Another method for increasing water intake is to eat more fruit with a high water content. Below is a list of the best hydrating fruits-
Fruits with high water content:
Watermelon – up to 91% water
Strawberries – up to 91% water
Grapefruit – up to 91% water
Peaches – up to 89% water
Blackberries- up to 88% water
Plan Workouts Carefully During Hot Temperatures
Train sensibly and avoid the hottest time of the day, don’t train in direct sunlight. Many people find training outside too unbearable in extreme heat and may prefer to train indoors with the air conditioning on/ windows open.
Yes 50. This will protect you from 98% of UVB rays and help to prevent sunburn . Sunburn can actually cause heat exhaustion and a number of symptoms such as headache, nausea and fever like chills.
According to the heat index of course. There are risks associated with training in the heat, however if you are sensible and take precautions why not take the opportunity to do more outdoor sports? That being said, make sure the heat is not too intense. Any hotter than 32 degrees Celsius is really too hot to be training outside, extreme caution would be needed. When the temperatures are high, there is an increased risk of serious heat-related illnesses.
Wear Light Clothing
Make exercise more bearable and wear lightweight clothing, thin materials.
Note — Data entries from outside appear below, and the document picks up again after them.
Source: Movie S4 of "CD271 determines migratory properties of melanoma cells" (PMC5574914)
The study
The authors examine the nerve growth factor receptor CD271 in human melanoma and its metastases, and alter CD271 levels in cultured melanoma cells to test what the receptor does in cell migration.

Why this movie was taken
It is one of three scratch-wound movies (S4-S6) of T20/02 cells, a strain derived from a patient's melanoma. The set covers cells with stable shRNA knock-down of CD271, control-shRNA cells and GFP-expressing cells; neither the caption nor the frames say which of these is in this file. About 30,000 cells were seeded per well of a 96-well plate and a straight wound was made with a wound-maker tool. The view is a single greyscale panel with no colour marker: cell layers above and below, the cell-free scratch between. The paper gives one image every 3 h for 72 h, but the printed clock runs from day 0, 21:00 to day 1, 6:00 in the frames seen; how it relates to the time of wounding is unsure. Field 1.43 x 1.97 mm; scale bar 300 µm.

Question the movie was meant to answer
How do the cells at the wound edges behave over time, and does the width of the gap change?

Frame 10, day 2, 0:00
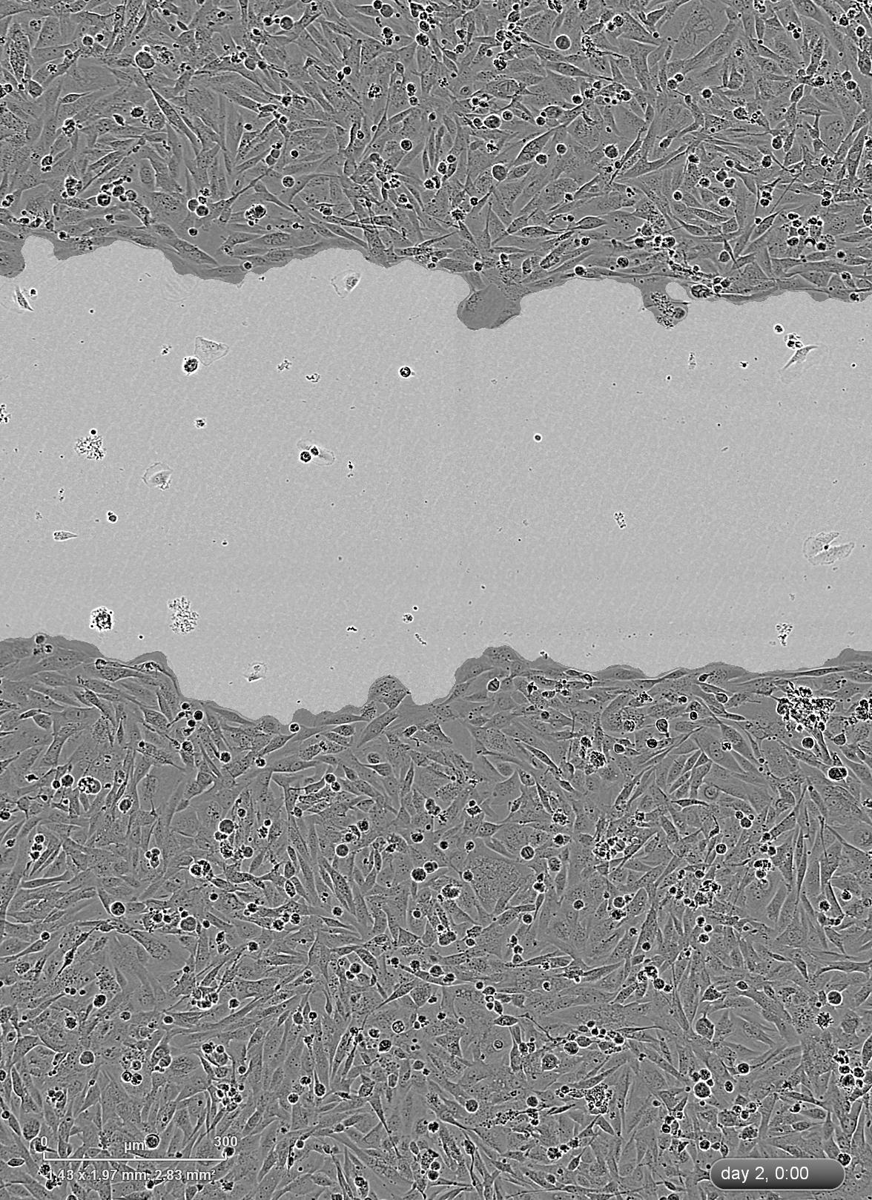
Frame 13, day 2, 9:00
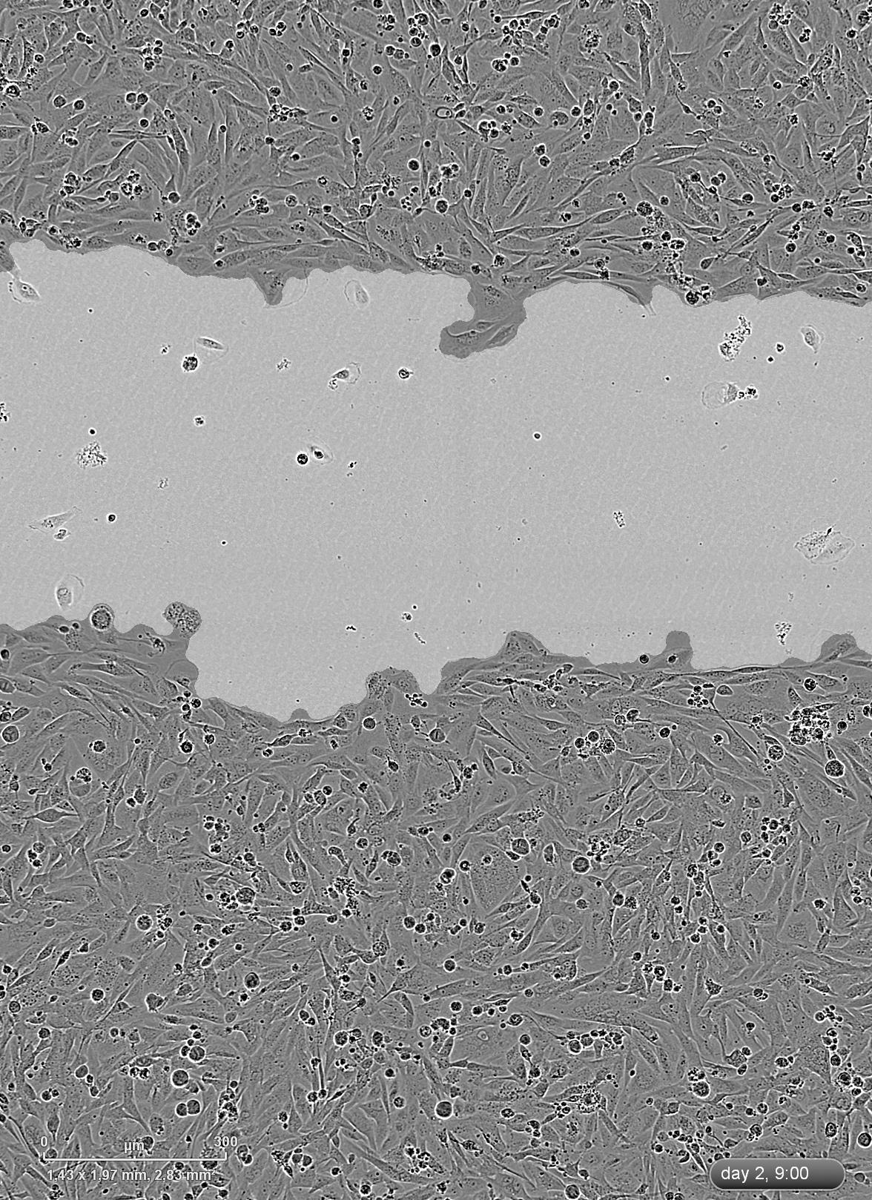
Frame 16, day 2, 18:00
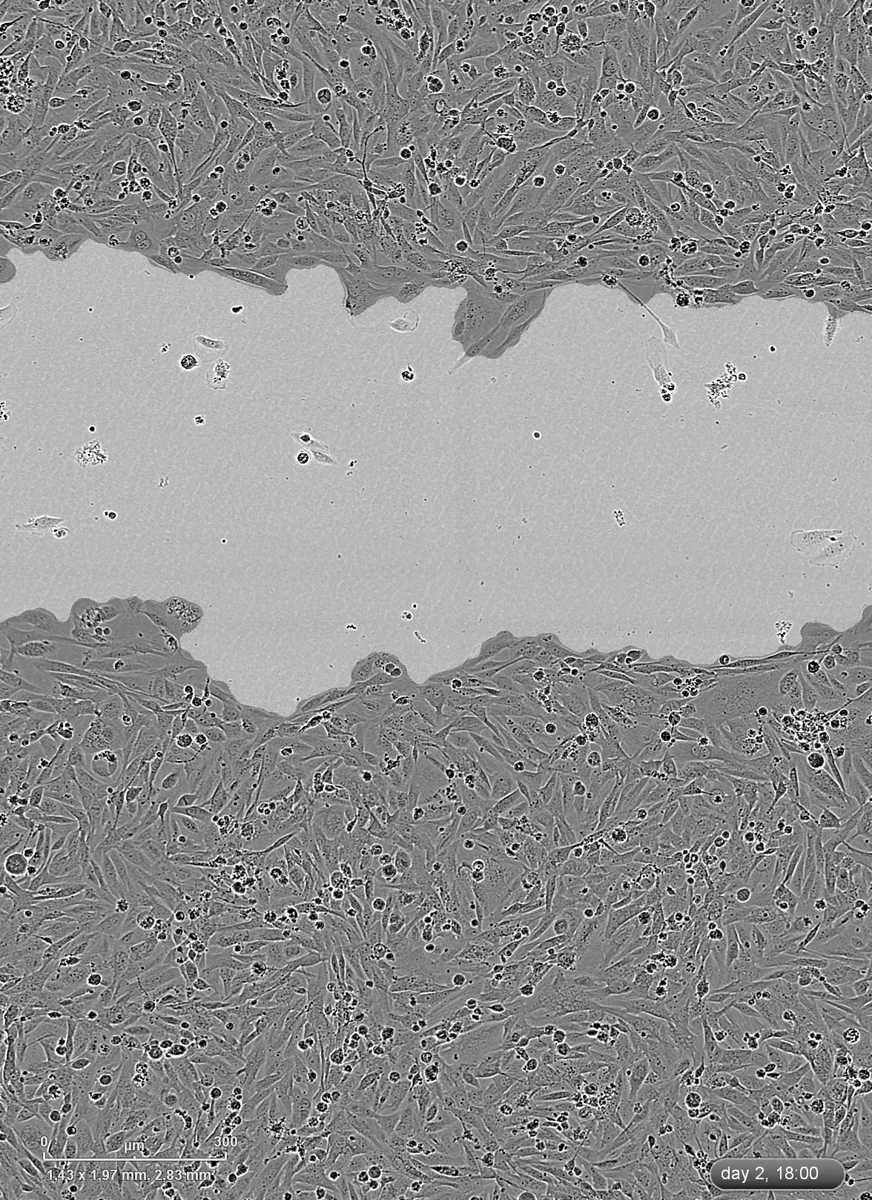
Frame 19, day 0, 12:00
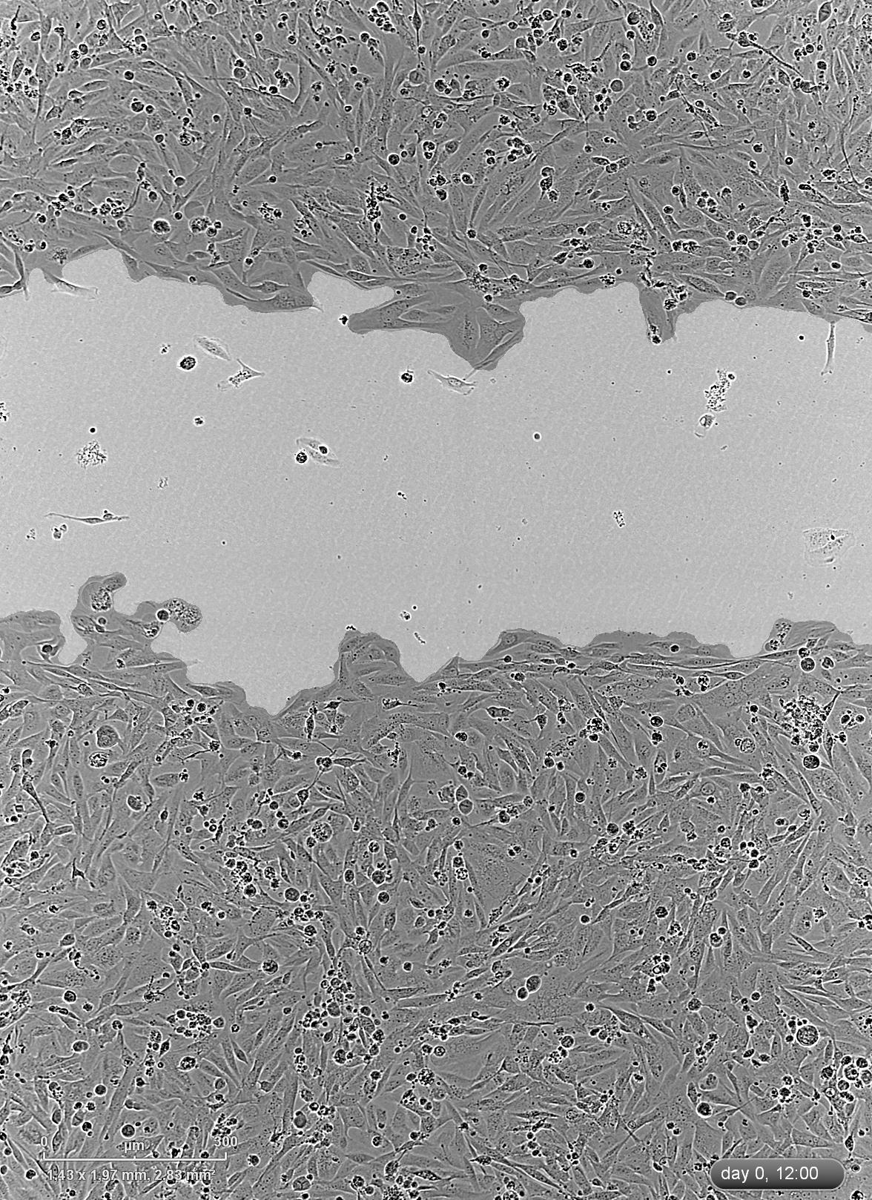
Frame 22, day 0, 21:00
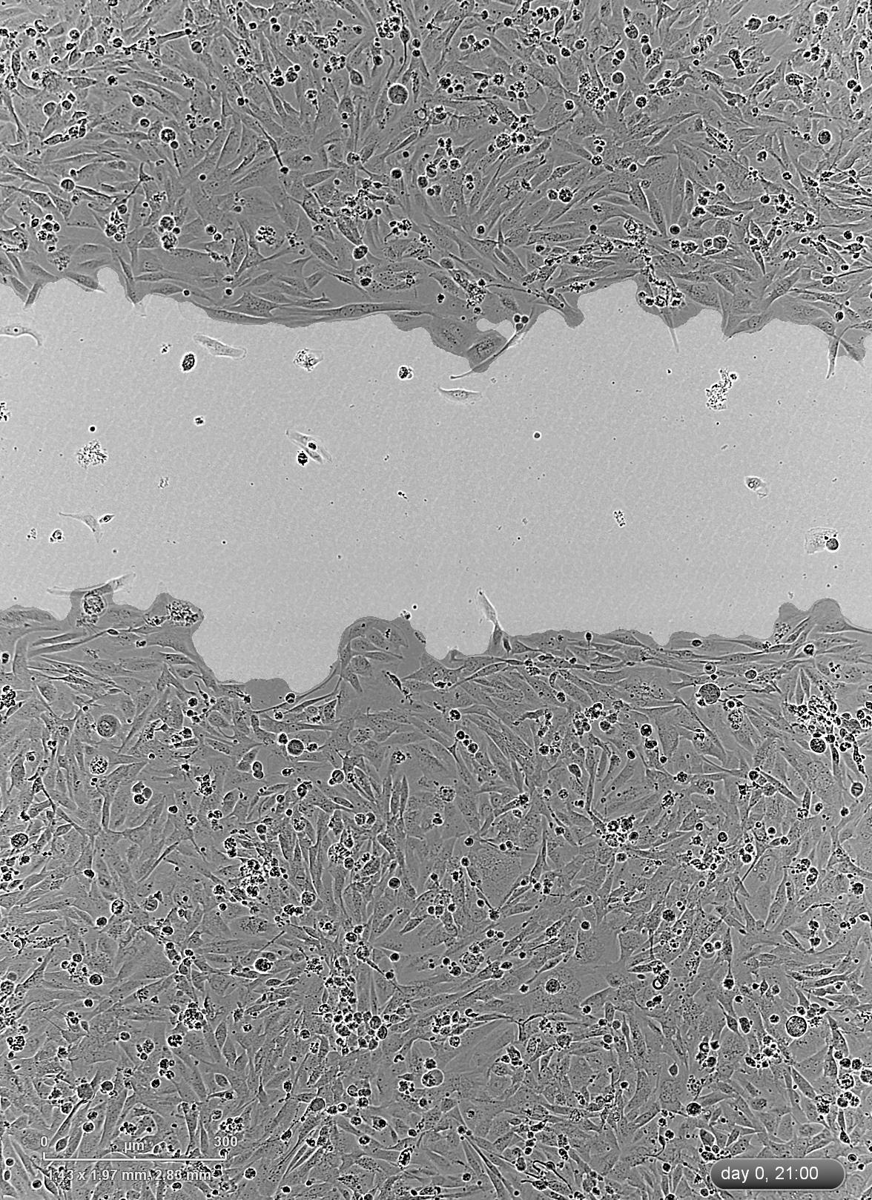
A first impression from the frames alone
A crawling cell may leave a residue that stays fixed for about 45 h. Frames: a loose spread cell moves up through this part of the gap in frames 8-10. At about the place it occupies in frame 10, a small wavy mark is visible from frame 11 to the end; I cannot see it there before the cell arrives. Established: migrating cells can leave retraction fibres, migrasomes or adhesive membrane on the substrate. Inference: the cell shed material that stayed stuck down. It could also have dropped carried debris, or a floating particle could have settled there. The notes do not mention it, and a persistent footprint could affect later cells.

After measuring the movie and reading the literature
A crawling melanoma cell leaves a lasting scrap
In one of 13 checked cell visits, a loose melanoma cell crossing the scratch left behind a scrap about 20 µm across that then stayed fixed for the remaining 42 hours; whether it was debris the cell had carried or part of the cell itself cannot be decided.

What cannot be tested comes first: with no label and one image every 3 h, the movie cannot say what the scrap is made of or how it was released. It is one event from one cell, and the other scratch movies cannot test repetition: S5 closes too fast and S6 is fluorescence.

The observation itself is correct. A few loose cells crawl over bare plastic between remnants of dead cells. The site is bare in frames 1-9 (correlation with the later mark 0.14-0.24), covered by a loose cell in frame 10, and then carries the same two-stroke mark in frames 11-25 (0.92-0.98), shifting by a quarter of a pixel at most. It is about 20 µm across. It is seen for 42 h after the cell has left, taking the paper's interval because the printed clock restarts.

This will keep you cooler. Use natural fibre fabrics; cotton, linen and silk work best in absorbing sweat and allow the skin to breath. Synthetic fibres retain heat and poorly absorb sweat, increasing your body temperature. Also it is well known that the colour of your clothing can impact how hot you get, Black is the ultimate heat absorber. It absorbs all light on the visual spectrum. So maybe opt for a white T-shirt…
Cold Showers Before and After
It is advised during heat waves that taking a shower before you train can actually help you to stay cooler during. This process is known as pre cooling, especially effective before cardio. It is said to help increase the body’s capacity for prolonged exercise at higher intensity levels.
You May Wish to Finish with a Cold Shower Also
The cold water will instantly reduces your core temperature, which will make your body work harder to warm itself back up by pumping blood around a lot faster. This cold water submersion process is also known to speed up your metabolism helping you to burn calories at a faster rate.
Stay safe and enjoy the warm weather… whilst it lasts!